## Assignment
Wherever the word "months" shows up in the data, report the line it sits in.

## Study material
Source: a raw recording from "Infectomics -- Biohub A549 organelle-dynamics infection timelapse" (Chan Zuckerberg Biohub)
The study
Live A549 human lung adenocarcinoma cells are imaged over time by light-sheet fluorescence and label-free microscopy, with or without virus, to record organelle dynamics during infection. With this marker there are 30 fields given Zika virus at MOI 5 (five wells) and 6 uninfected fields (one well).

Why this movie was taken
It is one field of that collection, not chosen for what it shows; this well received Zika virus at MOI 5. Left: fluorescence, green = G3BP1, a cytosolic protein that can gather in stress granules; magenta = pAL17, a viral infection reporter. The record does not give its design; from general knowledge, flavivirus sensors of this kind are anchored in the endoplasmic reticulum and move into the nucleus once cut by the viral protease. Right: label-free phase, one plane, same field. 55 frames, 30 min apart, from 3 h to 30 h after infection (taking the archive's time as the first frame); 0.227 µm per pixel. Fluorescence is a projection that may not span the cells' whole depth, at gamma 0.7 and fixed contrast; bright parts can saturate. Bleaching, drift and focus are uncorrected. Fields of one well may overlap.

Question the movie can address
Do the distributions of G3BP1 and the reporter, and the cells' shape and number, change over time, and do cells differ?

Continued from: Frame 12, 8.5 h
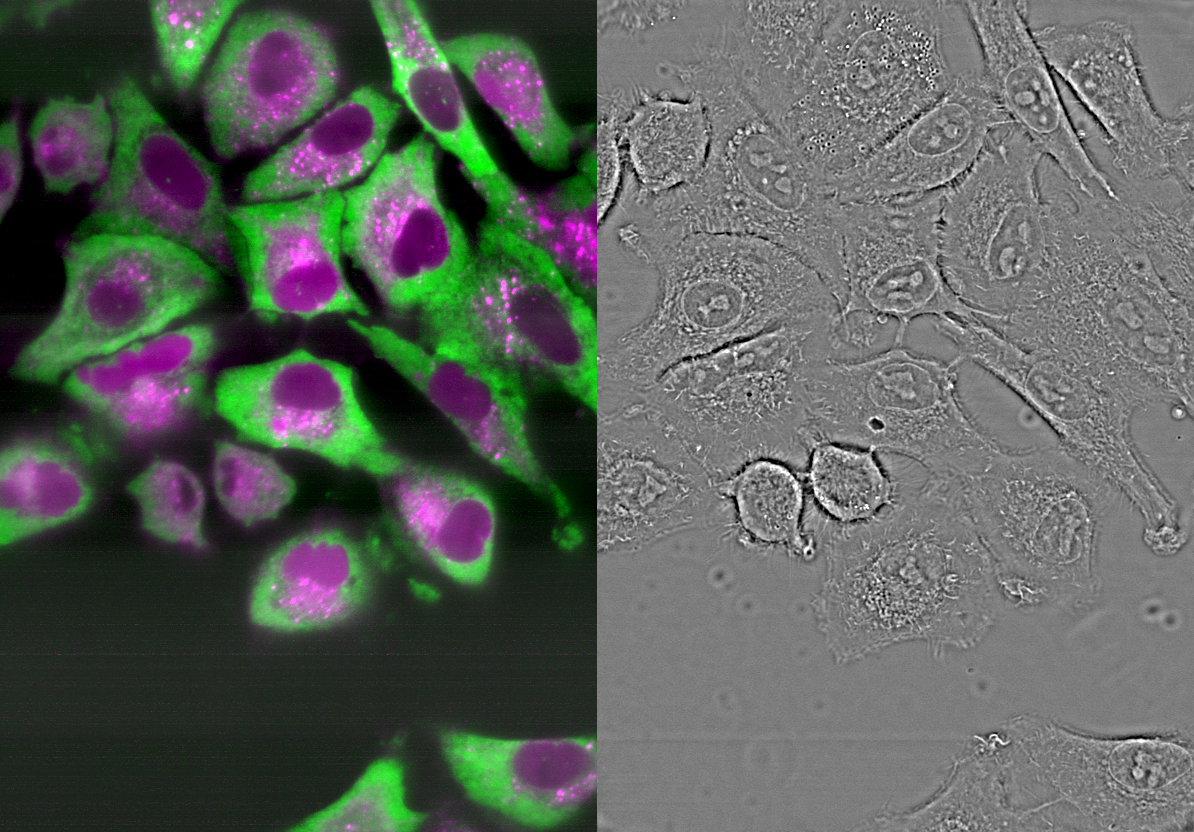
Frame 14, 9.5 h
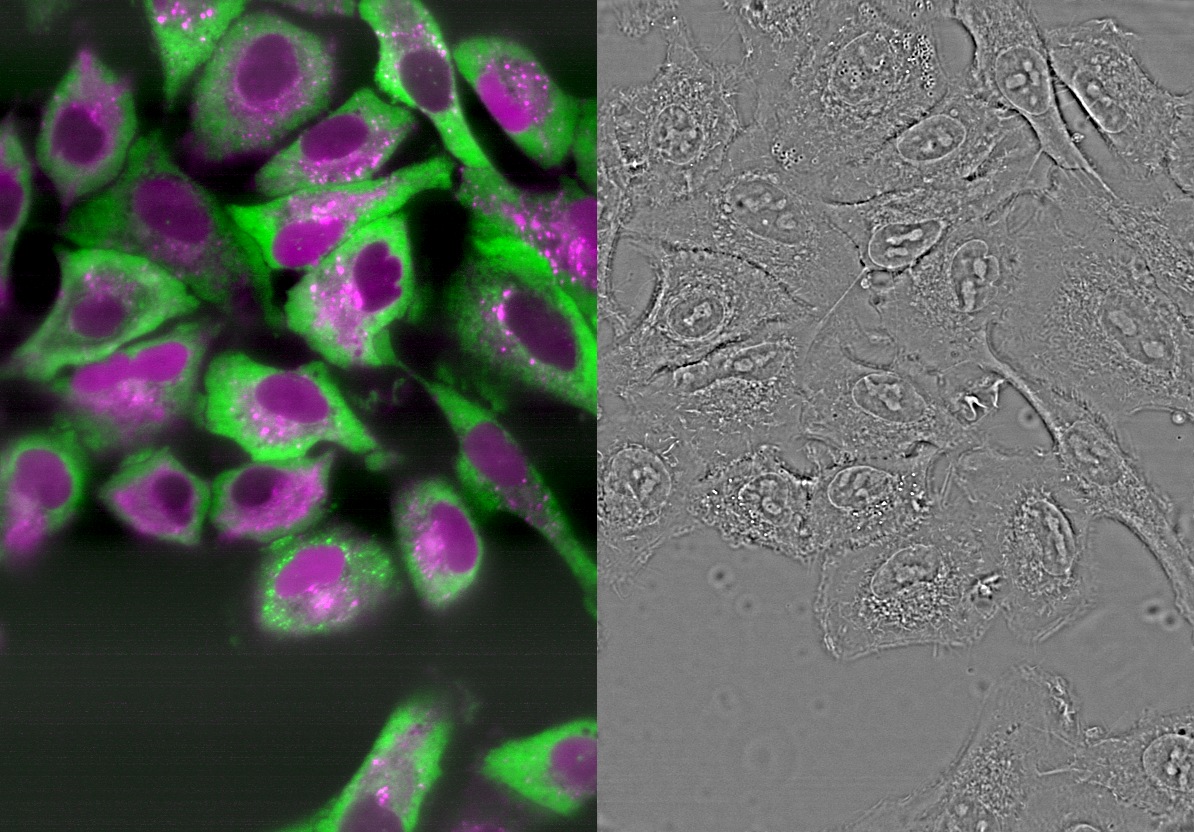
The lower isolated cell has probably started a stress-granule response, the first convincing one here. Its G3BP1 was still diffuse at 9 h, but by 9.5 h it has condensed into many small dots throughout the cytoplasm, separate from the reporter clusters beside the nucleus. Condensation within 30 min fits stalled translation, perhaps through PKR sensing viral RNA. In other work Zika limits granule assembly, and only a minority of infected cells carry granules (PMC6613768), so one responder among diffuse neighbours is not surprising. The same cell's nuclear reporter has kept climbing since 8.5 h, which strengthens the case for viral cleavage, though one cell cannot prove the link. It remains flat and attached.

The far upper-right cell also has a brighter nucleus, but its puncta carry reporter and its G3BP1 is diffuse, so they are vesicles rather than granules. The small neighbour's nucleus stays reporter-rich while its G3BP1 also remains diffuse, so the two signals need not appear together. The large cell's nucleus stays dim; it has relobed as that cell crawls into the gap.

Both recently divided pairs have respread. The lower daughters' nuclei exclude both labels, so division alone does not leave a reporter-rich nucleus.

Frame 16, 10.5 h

--

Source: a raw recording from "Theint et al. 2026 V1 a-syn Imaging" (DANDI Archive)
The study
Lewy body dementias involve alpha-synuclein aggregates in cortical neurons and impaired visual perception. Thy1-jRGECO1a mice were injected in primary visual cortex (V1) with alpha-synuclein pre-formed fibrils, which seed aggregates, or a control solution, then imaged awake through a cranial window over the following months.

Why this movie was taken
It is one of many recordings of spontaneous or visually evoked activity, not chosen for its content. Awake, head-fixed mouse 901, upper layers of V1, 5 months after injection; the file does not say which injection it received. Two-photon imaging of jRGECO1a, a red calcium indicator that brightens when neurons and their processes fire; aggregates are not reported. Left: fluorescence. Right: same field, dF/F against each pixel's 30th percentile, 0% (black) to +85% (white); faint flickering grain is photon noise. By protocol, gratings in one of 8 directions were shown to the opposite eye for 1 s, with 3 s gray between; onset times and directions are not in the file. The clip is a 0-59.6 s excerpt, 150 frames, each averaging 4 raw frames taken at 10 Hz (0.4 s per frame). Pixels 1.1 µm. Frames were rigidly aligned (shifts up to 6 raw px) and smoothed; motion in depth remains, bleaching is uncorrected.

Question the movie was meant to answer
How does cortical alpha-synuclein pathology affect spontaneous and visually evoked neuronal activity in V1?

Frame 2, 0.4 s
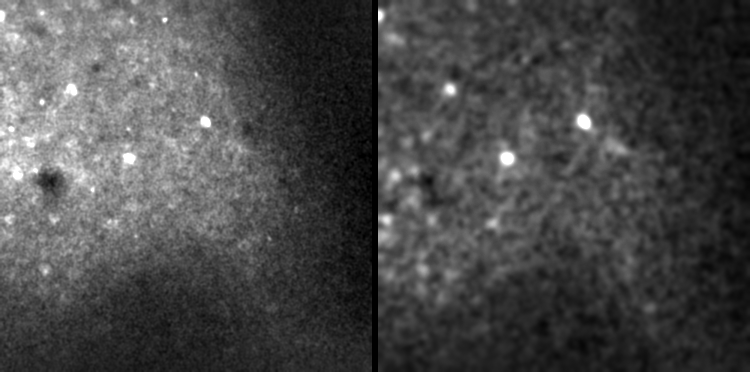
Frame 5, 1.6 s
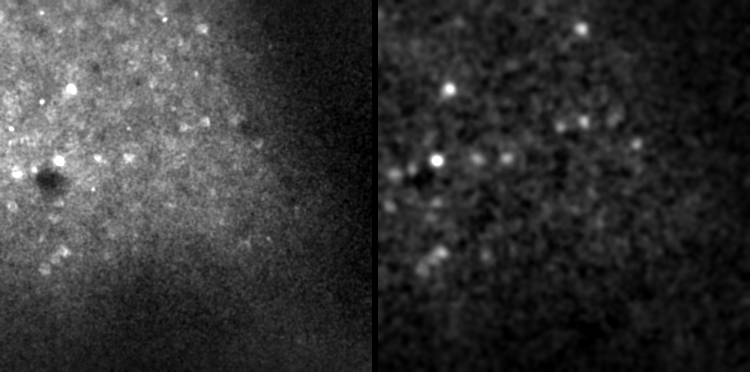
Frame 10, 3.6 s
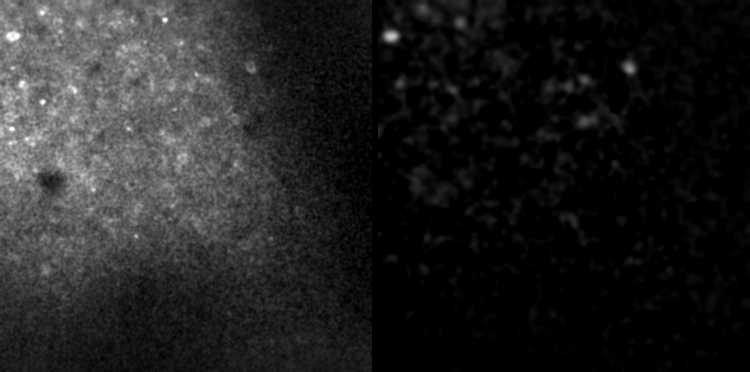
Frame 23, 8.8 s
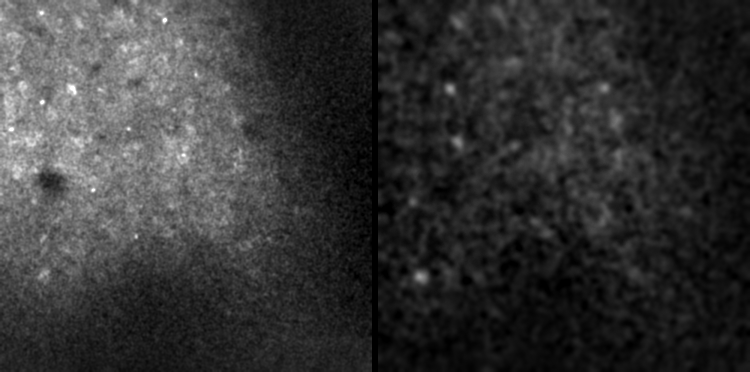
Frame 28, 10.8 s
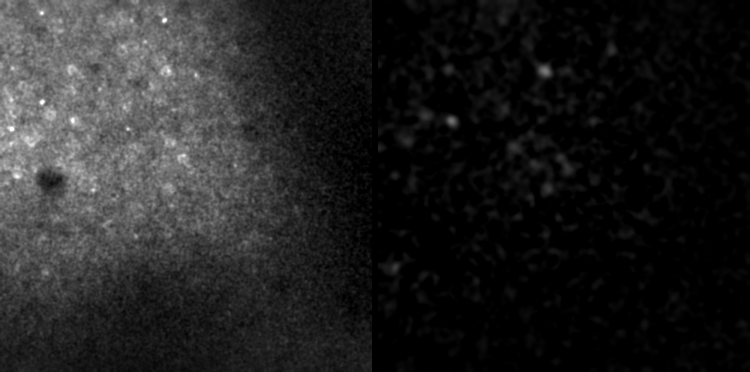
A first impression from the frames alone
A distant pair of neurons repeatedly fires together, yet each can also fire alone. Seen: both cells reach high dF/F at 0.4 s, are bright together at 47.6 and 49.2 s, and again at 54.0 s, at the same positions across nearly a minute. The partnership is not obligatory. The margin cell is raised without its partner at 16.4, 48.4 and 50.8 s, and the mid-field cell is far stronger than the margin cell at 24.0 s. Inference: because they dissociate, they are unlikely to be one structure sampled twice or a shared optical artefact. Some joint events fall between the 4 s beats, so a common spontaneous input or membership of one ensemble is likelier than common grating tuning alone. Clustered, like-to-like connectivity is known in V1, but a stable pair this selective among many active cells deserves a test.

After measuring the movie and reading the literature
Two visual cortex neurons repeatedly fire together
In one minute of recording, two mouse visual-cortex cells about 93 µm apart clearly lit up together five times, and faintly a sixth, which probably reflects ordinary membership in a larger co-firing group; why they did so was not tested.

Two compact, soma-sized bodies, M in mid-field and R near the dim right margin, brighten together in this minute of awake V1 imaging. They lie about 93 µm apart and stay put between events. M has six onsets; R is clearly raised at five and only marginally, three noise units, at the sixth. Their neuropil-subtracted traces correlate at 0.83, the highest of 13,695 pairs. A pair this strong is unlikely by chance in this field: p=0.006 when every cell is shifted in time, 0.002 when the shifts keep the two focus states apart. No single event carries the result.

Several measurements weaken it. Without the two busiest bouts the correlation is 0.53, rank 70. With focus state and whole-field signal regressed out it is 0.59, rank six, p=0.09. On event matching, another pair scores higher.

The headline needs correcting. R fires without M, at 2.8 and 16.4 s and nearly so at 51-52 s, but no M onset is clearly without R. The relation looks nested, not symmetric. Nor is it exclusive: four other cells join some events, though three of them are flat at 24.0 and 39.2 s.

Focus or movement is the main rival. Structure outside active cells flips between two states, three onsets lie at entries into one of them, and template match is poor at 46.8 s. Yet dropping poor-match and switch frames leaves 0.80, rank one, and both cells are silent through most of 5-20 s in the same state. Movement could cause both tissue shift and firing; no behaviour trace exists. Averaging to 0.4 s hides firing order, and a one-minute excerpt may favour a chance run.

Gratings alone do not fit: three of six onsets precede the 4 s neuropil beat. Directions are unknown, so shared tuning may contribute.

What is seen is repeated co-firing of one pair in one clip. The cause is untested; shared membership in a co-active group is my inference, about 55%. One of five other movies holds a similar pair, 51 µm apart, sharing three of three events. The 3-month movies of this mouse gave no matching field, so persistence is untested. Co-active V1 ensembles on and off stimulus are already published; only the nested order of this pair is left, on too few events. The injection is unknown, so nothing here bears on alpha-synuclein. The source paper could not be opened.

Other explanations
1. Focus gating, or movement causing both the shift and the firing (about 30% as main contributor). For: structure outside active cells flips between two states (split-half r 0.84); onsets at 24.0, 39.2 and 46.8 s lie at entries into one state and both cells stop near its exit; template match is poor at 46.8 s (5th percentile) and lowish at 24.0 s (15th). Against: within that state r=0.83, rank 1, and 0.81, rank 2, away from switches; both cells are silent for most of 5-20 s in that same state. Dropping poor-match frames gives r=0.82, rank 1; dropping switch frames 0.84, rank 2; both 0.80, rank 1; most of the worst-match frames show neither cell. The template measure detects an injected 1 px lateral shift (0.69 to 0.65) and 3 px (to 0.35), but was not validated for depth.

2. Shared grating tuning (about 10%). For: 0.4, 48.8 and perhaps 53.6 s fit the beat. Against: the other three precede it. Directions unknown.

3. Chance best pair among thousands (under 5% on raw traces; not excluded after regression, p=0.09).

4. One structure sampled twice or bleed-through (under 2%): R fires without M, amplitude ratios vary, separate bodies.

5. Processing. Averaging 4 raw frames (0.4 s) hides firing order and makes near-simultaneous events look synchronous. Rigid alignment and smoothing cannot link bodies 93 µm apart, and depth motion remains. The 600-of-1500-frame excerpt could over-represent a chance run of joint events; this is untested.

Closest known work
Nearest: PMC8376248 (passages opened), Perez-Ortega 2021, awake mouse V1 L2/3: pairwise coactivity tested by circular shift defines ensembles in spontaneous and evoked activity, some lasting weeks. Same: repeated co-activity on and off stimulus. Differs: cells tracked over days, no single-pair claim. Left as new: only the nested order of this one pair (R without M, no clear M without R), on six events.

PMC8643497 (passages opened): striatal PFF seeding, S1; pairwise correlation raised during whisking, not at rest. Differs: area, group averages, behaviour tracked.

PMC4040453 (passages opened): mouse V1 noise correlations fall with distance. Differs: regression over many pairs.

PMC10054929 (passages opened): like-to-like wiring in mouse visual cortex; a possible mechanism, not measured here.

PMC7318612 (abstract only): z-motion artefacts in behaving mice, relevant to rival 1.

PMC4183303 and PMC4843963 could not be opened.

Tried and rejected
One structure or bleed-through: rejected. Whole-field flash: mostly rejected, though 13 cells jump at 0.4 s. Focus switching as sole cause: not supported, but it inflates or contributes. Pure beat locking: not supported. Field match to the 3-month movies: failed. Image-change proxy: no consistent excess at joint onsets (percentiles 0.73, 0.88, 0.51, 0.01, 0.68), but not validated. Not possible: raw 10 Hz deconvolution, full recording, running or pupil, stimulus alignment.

==

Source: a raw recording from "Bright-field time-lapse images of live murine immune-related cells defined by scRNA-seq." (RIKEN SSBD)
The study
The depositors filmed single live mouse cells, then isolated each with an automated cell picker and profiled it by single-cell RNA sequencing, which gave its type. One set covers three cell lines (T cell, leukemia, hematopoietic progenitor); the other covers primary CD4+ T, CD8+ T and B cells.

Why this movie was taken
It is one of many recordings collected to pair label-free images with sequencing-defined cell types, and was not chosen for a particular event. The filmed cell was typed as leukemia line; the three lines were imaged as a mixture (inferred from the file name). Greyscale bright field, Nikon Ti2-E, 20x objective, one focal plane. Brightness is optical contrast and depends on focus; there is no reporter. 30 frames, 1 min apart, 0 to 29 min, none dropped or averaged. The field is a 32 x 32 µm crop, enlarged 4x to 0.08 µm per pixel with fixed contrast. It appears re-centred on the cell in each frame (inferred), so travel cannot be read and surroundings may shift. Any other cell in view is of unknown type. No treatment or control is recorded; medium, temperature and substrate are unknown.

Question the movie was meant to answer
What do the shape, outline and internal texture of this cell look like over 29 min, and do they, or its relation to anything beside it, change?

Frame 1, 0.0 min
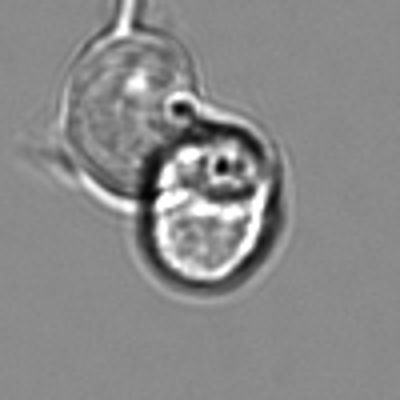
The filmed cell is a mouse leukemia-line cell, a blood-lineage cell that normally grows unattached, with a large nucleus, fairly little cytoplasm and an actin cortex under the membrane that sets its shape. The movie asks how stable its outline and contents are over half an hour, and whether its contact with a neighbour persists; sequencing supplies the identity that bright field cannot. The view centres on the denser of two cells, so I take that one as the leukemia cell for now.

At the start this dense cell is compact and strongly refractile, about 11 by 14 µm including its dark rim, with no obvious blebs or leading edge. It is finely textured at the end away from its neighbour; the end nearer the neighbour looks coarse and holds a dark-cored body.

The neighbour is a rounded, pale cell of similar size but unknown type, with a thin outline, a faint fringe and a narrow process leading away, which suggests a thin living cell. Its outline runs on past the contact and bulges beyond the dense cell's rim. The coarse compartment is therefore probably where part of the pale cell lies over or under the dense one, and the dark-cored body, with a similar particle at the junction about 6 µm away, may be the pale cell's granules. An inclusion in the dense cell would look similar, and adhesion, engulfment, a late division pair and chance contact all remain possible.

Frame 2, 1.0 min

## Response to the exercise
Lewy body dementias involve alpha-synuclein aggregates in cortical neurons and impaired visual perception. Thy1-jRGECO1a mice were injected in primary visual cortex (V1) with alpha-synuclein pre-formed fibrils, which seed aggregates, or a control solution, then imaged awake through a cranial window over the following months.
It is one of many recordings of spontaneous or visually evoked activity, not chosen for its content. Awake, head-fixed mouse 901, upper layers of V1, 5 months after injection; the file does not say which injection it received. Two-photon imaging of jRGECO1a, a red calcium indicator that brightens when neurons and their processes fire; aggregates are not reported. Left: fluorescence. Right: same field, dF/F against each pixel's 30th percentile, 0% (black) to +85% (white); faint flickering grain is photon noise. By protocol, gratings in one of 8 directions were shown to the opposite eye for 1 s, with 3 s gray between; onset times and directions are not in the file. The clip is a 0-59.6 s excerpt, 150 frames, each averaging 4 raw frames taken at 10 Hz (0.4 s per frame). Pixels 1.1 µm. Frames were rigidly aligned (shifts up to 6 raw px) and smoothed; motion in depth remains, bleaching is uncorrected.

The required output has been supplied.